“Friends of the Walrus – I am happy to announce that *CBC’s The Nature of Things: The Last Walrus *is going to air in Canada on *March 12 at 9pm ET* on CBC and CBC Gem.” – the film’s creator Nathalie Bibeau
A News Release from Bunbury Films, presenter of the documentary, ‘The Last Walrus’ Posted February 24th, 2021 on Niagara At Large
The Last Walrus premieres on the 60th Season of CBC’s The Nature of Things March 12 Award-winning filmmaker Nathalie Bibeau goes behind the battle lines of an explosive debate about marine mammals in human care
Toronto, Ontario – Killer whale kisses and walrus waves have been iconic experiences in modern childhood.
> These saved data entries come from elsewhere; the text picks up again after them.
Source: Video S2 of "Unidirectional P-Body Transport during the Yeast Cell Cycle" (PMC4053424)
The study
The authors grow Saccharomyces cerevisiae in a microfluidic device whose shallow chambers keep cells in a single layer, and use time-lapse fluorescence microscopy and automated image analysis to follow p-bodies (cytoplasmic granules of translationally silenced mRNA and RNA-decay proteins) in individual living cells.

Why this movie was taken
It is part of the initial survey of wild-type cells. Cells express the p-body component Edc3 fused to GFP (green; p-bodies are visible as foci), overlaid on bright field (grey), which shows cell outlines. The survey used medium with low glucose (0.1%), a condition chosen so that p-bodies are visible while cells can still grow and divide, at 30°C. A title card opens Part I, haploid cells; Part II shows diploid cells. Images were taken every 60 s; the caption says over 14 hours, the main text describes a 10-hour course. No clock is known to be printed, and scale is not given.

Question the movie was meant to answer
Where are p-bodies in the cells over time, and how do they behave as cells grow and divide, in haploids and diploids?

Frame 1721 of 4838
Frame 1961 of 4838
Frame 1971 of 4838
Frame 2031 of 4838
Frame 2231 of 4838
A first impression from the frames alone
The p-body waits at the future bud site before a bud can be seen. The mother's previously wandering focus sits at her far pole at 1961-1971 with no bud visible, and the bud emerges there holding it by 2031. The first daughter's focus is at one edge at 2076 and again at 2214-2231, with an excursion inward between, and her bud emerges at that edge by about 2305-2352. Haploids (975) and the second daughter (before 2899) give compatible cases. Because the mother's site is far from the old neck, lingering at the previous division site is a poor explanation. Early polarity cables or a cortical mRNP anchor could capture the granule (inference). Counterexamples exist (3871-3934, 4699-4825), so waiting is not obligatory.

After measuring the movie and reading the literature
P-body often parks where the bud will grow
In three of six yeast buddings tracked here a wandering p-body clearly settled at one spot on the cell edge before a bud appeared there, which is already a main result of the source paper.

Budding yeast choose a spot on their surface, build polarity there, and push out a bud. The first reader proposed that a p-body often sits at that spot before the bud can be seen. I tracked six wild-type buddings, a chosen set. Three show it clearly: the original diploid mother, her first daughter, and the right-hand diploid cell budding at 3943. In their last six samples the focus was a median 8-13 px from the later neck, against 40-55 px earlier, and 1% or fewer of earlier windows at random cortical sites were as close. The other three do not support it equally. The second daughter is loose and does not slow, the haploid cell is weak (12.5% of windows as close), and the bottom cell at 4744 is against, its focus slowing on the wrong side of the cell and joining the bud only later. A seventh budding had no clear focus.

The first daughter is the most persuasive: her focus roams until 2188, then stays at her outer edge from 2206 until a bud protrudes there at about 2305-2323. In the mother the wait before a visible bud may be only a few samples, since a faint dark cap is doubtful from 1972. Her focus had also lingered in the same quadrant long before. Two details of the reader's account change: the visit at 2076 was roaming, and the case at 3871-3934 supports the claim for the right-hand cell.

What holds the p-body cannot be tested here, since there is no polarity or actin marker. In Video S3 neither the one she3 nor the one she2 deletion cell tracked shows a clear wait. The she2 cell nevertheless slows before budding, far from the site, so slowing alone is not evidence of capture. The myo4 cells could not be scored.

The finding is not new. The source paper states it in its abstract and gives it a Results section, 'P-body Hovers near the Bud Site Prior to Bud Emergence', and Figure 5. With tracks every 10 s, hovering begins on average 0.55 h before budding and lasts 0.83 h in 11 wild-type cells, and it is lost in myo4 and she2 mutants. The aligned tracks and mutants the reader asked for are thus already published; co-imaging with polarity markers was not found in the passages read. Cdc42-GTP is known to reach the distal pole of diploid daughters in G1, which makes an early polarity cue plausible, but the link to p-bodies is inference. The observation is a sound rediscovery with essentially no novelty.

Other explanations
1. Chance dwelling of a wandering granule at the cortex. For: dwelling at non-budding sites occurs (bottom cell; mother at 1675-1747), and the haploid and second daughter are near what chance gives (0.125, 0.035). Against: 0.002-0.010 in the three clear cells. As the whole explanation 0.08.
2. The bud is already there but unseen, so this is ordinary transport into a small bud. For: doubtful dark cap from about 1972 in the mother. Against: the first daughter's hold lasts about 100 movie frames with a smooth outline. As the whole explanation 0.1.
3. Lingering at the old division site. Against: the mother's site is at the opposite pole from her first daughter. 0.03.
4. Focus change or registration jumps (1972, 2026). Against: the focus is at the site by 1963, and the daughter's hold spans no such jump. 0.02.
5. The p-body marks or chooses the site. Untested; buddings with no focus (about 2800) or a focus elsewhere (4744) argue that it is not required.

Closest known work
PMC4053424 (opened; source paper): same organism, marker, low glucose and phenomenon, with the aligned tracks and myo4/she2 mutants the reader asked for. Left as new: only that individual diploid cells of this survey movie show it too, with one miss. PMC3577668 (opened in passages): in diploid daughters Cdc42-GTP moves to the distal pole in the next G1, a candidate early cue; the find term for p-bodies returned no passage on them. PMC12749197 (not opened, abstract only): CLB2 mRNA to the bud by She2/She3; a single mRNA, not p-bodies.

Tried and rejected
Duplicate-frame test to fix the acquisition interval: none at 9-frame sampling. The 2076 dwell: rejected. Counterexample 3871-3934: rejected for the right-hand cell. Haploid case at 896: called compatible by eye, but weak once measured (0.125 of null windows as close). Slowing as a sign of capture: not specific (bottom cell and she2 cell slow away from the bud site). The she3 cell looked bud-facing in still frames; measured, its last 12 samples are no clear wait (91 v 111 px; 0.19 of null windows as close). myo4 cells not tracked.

Marine parks have long tickled the imagination of animal lovers around the world, but a seismic shift in public opinion on the captivity of marine mammals has upset the status quo
In The Last Walrus, filmmaker Nathalie Bibeau dives deep into the debate on how – and whether – to hold marine mammals ‘in human care’. Presented by Bunbury Films, the documentary premieres March 12th at 9 p.m. (9:30 NT) on CBC and CBC Gem on The Nature of Things.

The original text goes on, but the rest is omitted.